A Rumor Of War Essays Shooting An Elephant By Orwell Essay

I got out of Vietnam without a scratch, but while reporting on the Lebanese civil war, I became part of the story when I was wounded in both legs by automatic rifle fire, suffering injuries that put me in a hospital for a month and in a wheelchair or on crutches for six more months. War prohibits all retreat into the familiar confines of whatever illusions people may have had about themselves, laying bare bedrock truths about their characters.
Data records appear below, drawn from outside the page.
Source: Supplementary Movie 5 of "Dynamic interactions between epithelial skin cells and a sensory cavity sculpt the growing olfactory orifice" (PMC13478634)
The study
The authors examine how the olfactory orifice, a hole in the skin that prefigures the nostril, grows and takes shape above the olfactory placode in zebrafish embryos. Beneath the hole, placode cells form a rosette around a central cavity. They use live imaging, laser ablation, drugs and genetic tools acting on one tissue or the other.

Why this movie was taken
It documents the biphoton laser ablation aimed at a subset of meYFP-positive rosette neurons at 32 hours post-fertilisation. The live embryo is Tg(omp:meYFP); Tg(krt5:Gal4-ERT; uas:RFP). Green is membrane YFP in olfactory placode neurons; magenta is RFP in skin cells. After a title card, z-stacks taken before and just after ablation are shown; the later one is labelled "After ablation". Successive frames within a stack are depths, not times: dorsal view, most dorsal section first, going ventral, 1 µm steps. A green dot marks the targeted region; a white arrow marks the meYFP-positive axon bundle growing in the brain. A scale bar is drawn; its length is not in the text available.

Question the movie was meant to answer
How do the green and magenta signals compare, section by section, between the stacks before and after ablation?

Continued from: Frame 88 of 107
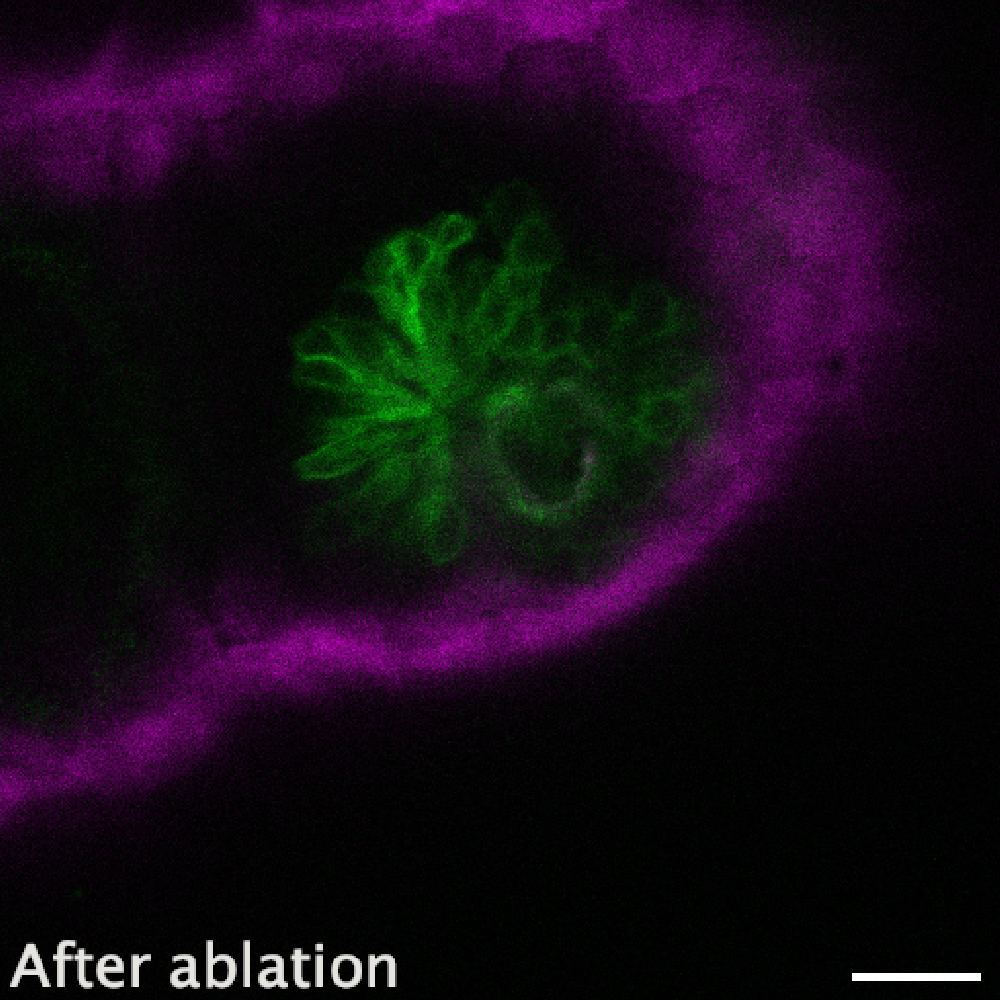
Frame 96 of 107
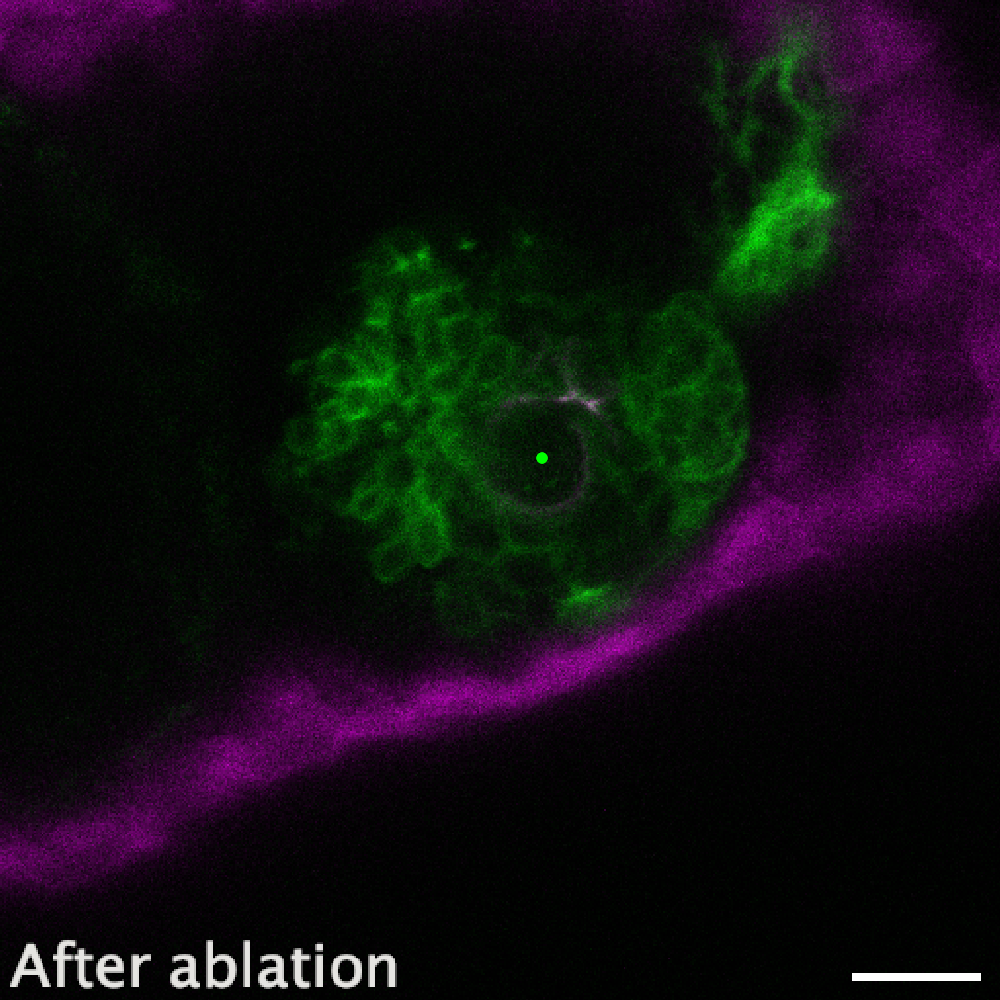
The laser has left a deep, well-bounded lesion in the placode: over 8 µm, the shell persists at nearly the same width, about 1.7 times that of the orifice, and encloses an almost empty space centred on the targeted region. No neuronal outlines remain inside, so the earlier haze was probably the lesion's upper cap, and loss of the targeted neurons now looks likelier than bleaching. The smooth, round wall fits fluid or residual gas; a cavitation bubble itself lasts only microseconds, but gas bubbles can outlast it (PMC9643501). A small branched structure at its edge, bright in both channels, is probably damaged material squeezed between cells.

The cavity has pushed its surroundings. Neurons between it and the eye keep closed outlines but lie farther from the lesion than before, by roughly 10–20% of its width, and 1–2 µm more dorsally, while the axon meshwork has hardly moved in depth. Such expansion would also explain the raised skin. The second group still forms a tightly packed, smoothly bordered cluster.

The axon meshwork sharpens in the brain and tapers toward the second group, much as before ablation. Axons cut off from killed cell bodies could keep their YFP for some time, so this does not show that all remain connected. The skin stays continuous alongside.

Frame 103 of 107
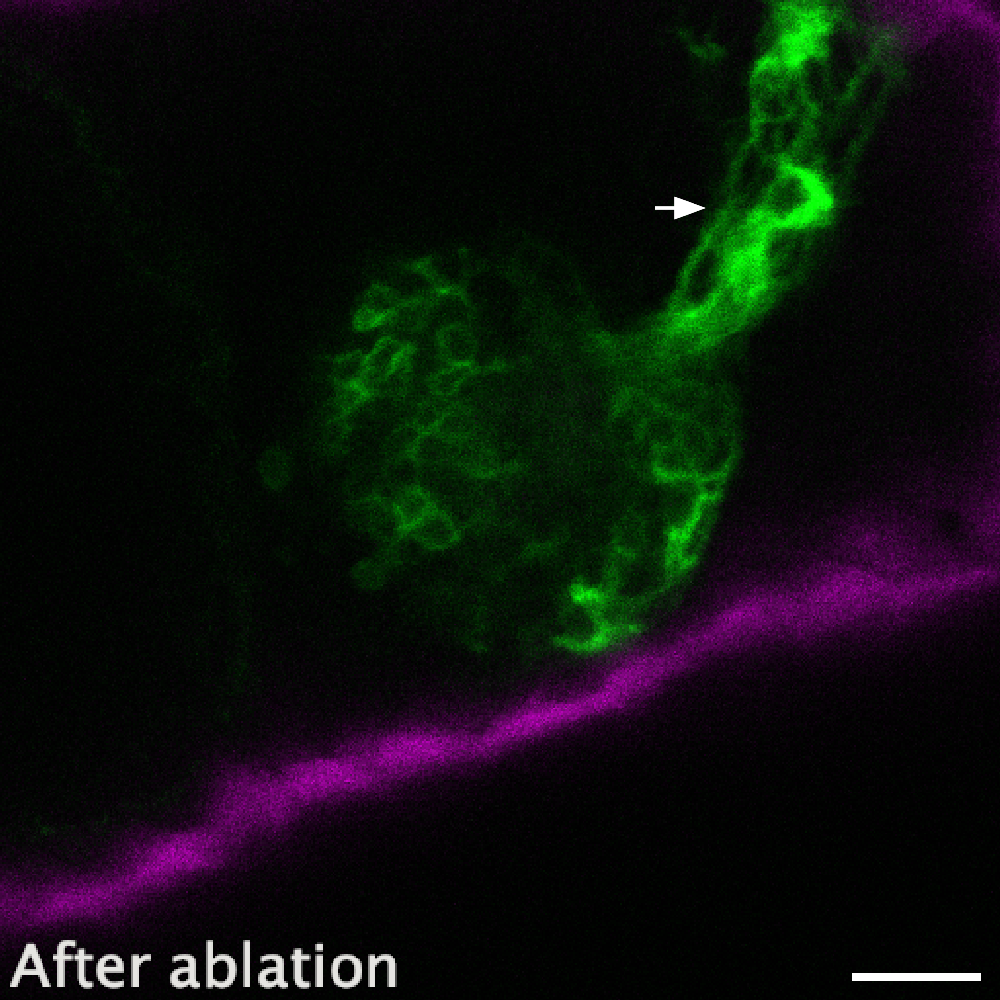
The lesion has a floor, and the axon bundle still joins the placode below it. The shell and its branched debris dim by half within the first 3 µm of this 7 µm descent and are gone by about 5 µm, so the cavity is closed at the bottom and roughly 12–13 µm deep. Beneath it, meYFP is dim with few outlines, although closed cell outlines lay there at matched depths before. Signal on this side is about 35–40% lower, against about 10% or less in neurons away from the lesion and in the bundle, so depth and general bleaching do not explain it. Cells or processes below the cavity were probably lost or displaced too, unless the cavity above scatters light and shades them.

Neurons on the side away from the lesion keep closed outlines, and the bundle broadens until it meets the placode beside the second group. Its strands part around cell-sized unlabelled spaces, with no beading or breaks. That argues against gross damage to the bundle, although cut axons usually take hours to fragment in other systems.

The strands along the second group's border and the labelled structure beside the skin reappear as before ablation, and the RFP-positive skin remains continuous.

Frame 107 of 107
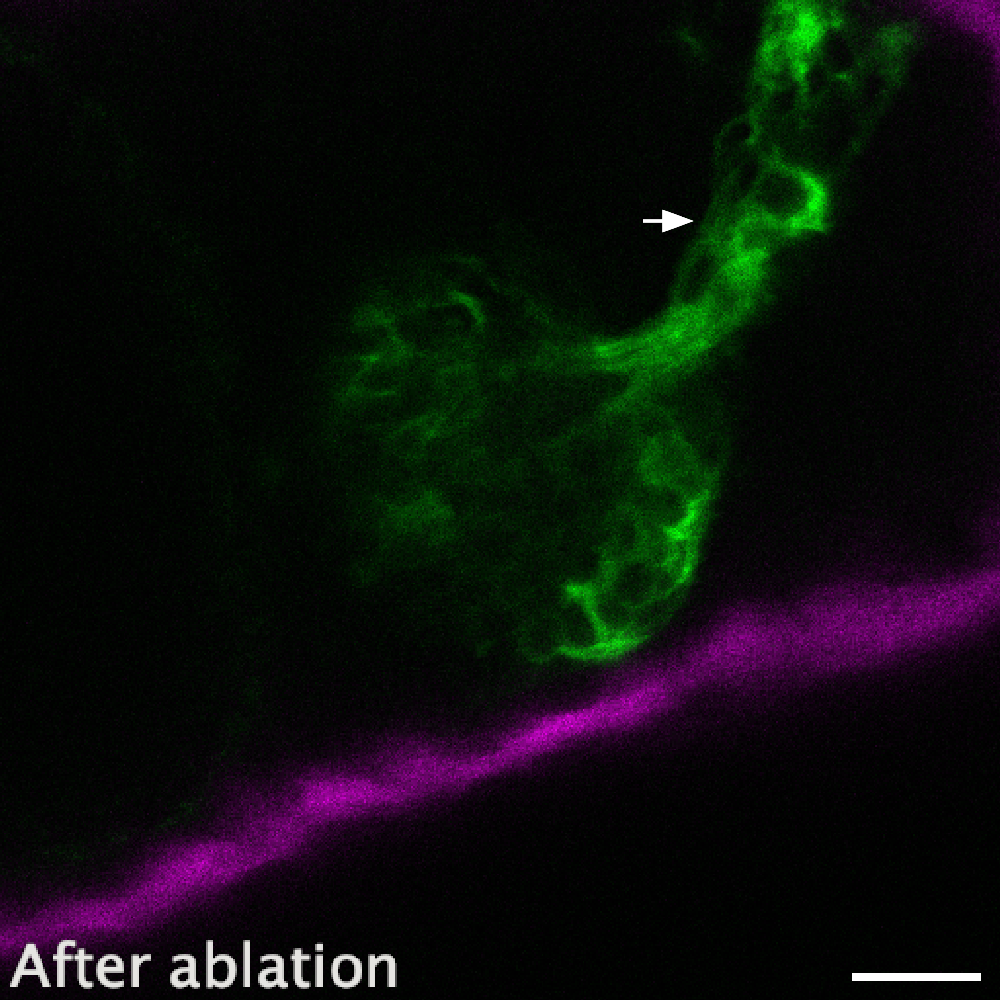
The surviving axon pathway still reaches into the placode beneath the lesion, though its finer roots look reduced. Over these last 4 µm, the meYFP bundle sharpens into parallel strands that continue under the rosette. A thinner root splits off toward the second cell group, fainter than at matched depth before, and a faint strand arcs along the rosette's brain-facing side. The bright YFP dots that lined that side, taken as axons cut across, are not seen now. Some axons from the targeted sector may therefore be lost or displaced, while others still share the one exit; some remaining axons may belong to killed neurons and have not yet broken down.

Closed outlines on the side away from the lesion give way to short streaks and haze, as they did before ablation where the plane left the cell bodies. Under the lesion, meYFP is about a third lower than at matched depth, while the bundle has lost only a few per cent. Deeper damage there is likely, with shading by the cavity as the alternative.

Beside the skin, bright membranes again open around cell-sized dark spaces, and the RFP-positive skin stays continuous. Compared section by section, the main change is a local neuronal lesion under raised but unbroken skin; its later effect on the orifice would need further imaging.

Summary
Olfactory placode neurons send dendrites up to a shared apical centre beneath the skin orifice and axons down into a common bundle to the brain. The movie shows one embryo at about 32 hpf, before and just after ablation; frames within each stack are depths, not times, and sections 44 frames apart match.

Before ablation (frames 21–64), krt5:RFP skin cells surround a small, round, tapering opening (frame 32). Dendrites converge on it (frame 38), lead to cell bodies deeper down (frames 42–53), and axons gather into a bundle (frames 59–64). Skin and neurons thus meet at the hole, where force could pass between them, although no force is measured.

After ablation (frames 65–107), a round shell about 1.7 times as wide as the orifice and 12–13 µm deep encloses a nearly empty space within the rosette (frames 86–99). The targeted neurons were probably destroyed. Neighbouring neurons are pushed outward and 1–2 µm dorsally, and the skin above is raised about 2–4 µm but unbroken. New YFP-positive material sits in the mouth of the orifice (frames 66–77). Dendrites in other sectors still converge (frame 83) and the bundle persists (frame 107), but cut axons need not have fragmented yet.

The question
The movie answers this clearly for gross anatomy, partly for cell death. RFP: the skin sheet, its mosaic of cells and the orifice are preserved; the hole is within about 5% of its earlier width in the skin (frames 33 and 77) and about a tenth wider deeper down (39 and 83). YFP: over about a third of the circle, dendrites near the hole are already dimmer by roughly 20–45% (39 and 83), while the opposite sector is unchanged. Deeper, outlines present before (frames 44–55) are lost from a local region afterwards (88–99), replaced by a shell visible in both channels. That RFP-channel signal is probably laser-damaged, autofluorescent material, not skin. Beneath the shell, YFP remains about a third lower than before, against 7–9% in the bundle at those depths, and the finer axon roots are reduced (63 and 107). Lost or displaced processes, or shading by the cavity, could explain this; bleaching alone does not.

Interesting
1. The orifice neither tears nor collapses after partial rosette loss, although the tissue below swells and lifts the skin. Surviving neurons may suffice to support it, or the skin may hold its own shape; swelling could also mask a loss of pull. Confidence is good for the skin rise, moderate for orifice width, from one embryo. Imaging the rim for hours after ablation, once swelling subsides, with off-target ablations as controls, would test this.

2. Rounded YFP-positive bodies without matching RFP fill the orifice mouth only after ablation, at up to nearly five times the earlier signal. They are probably membrane from damaged neurons expelled through the opening, which would mean that the rosette's centre is already open to the outside; shifted surface material is an alternative. Confidence is high that the signal is new, low on its origin. Fast imaging during the laser pulse, with a dye in the water, would tell.

3. The second, weakly labelled cell group beside the axon exit has a smooth outer border and few cells pointing at the centre. It may contain the ventromedial unipolar neurons that omp:meYFP also labels (PMC11666240), or obliquely cut rosette cells. Confidence is moderate. Sparse membrane labelling and three-dimensional reconstruction would distinguish these.

Some people, like the protagonist in Stephen Crane’s , learn that they are not as brave or as good as they had imagined themselves to be.

Sometimes, but no less compelling, they discover virtues they did not realize they had.

It’s in that broader sense that my baptism of fire in Vietnam has affected much of my fiction.

The phrase, “the joy of battle” occurs frequently in his verses.

In an introduction to the accepts violence as a permanent factor in human life,” Knox continues, “and accepts it without sentimentality, for it is just as sentimental to pretend that war does not have its monstrous ugliness as it is to deny that it has its own strange and fatal beauty.” I wrestled for weeks with the fact that I had loved the war as deeply as I’d hated it.

Some drill down and discover that they don’t have any. ”is simply a story about war, about the things men do in war and the things war does to them.” To expand on that thought a bit—the things men do in war is often a measure of the things it has done to them I began the book in the spring of 1967 in the bachelor officer’s quarters at Camp Lejeune, North Carolina, and finished it in a cabin in Pine Creek, Montana, in the fall of 1976. Anger and fear—for a long time, I couldn’t sleep without a loaded gun at my bedside.

Guilt—I was almost court-martialed after my platoon killed two Vietnamese civilians mistaken for Viet Cong.